联想到刚才伊琳娜说的话中细节,猛然间好像明白了点什么的周正当即回道。
“等等,你是说,杜克要带人去劫那批北约货?”
“嗯,恭喜你答对了,理解的不错。”
“我刚就跟你说过,杜克和他手下这窝疯狗从来不看下手对象是谁,只看货值不值钱、有没有需要。这大兄弟时常挂在嘴边的名人名言是“反正我们早他妈死了,再死一次算事儿吗?”。”
“米凯尔是另一支雇佣兵队伍的头头,澳大利亚人,手底下有一百多号人。最近你跟安德罗冲着博纳特和未来科技一开干,很多人的安保需求直线上升,米凯尔的生意顺势越做越大,结果跟杜克的人起了点摩擦、闹了次小冲突。”
“米凯尔知道这伙人不好惹,就派人带了两箱票子过去登门道歉。结果杜克把送钱的人杀了、钱留下,然后把送钱人的脑袋割下来、把身子剁了塞进装钱的箱子里,原封不动给米凯尔送了回去。
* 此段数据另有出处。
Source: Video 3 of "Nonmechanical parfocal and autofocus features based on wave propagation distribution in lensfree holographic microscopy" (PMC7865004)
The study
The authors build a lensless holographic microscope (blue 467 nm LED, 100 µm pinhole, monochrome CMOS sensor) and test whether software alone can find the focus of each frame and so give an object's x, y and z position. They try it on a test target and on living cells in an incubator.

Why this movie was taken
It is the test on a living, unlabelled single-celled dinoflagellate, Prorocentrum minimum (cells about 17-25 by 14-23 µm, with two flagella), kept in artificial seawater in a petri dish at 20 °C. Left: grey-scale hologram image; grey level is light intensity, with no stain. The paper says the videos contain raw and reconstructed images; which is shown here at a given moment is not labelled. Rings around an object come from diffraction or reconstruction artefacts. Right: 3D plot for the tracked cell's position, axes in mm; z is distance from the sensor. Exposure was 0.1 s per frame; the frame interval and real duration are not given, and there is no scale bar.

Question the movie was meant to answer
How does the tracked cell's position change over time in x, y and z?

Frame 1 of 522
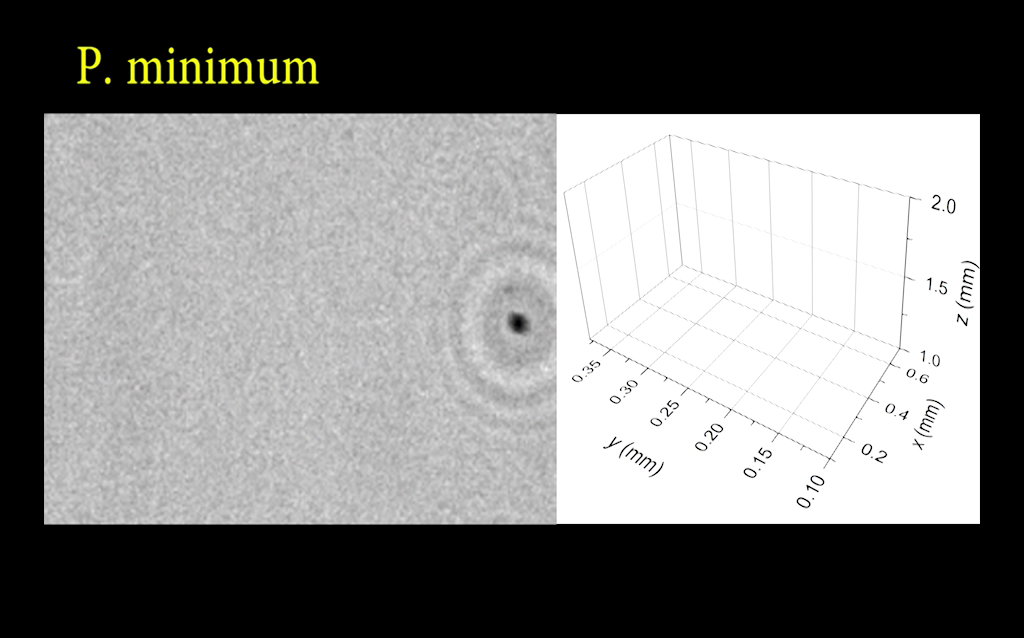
The system is one free-swimming cell of *Prorocentrum minimum*, a photosynthetic dinoflagellate enclosed by two cellulose plates, or valves. In this genus both flagella emerge at the anterior end: one beats lengthwise, while the other undulates around the front of the cell. Together they typically pull the cell forward while rotating it, giving a helical path. Such cells are usually slightly denser than seawater, so swimming lets them hold or change depth, and many dinoflagellates use it to follow light or nutrients. The experiment asks how this cell moves in x, y and z, with z measured from the sensor.

At the start, the cell lies alone near the edge of the field as a compact dark body. It is unstained, so the contrast comes from light absorbed and scattered by the cell; its chloroplast pigments, chlorophyll and peridinin, probably contribute because they absorb blue light well. The surrounding rings are diffraction, and the flagella are not resolved. The cell is not visibly smeared, but at about 100 µm/s it would travel only some 10 µm, less than its own length, during the 0.1 s exposure, so it could be swimming or resting. The plot is still empty, leaving its depth, heading and speed unknown.

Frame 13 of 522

要米凯尔把他那一百来斤肉洗干净,等着他上门剁成这样。”
“米凯尔死不死我管不着,这土澳罪犯的后代就没给老子的生意孝敬过一分钱,私下里还骂我是莫斯科兽人。所以我不介意他早点去死,不过这不是重点,重点是杜克要干米凯尔但手里缺点武器弹药。”
“这帮疯狗跟流寇没什么两样,没有稳定补给、走哪儿算哪儿,但嘴又挑剔的很,一般的武器装备他们还看不上,只要高端北约货。平时不大好补充、市面上不容易买着,这次正巧来了批北约货给他们做战前补给,杜克早就惦记上这事儿了。”
很显然,老牙说这么多绝对不可能是跟周正讲故事、说废话,能把这么一件事说到如此详细的地步那就足以说明问题。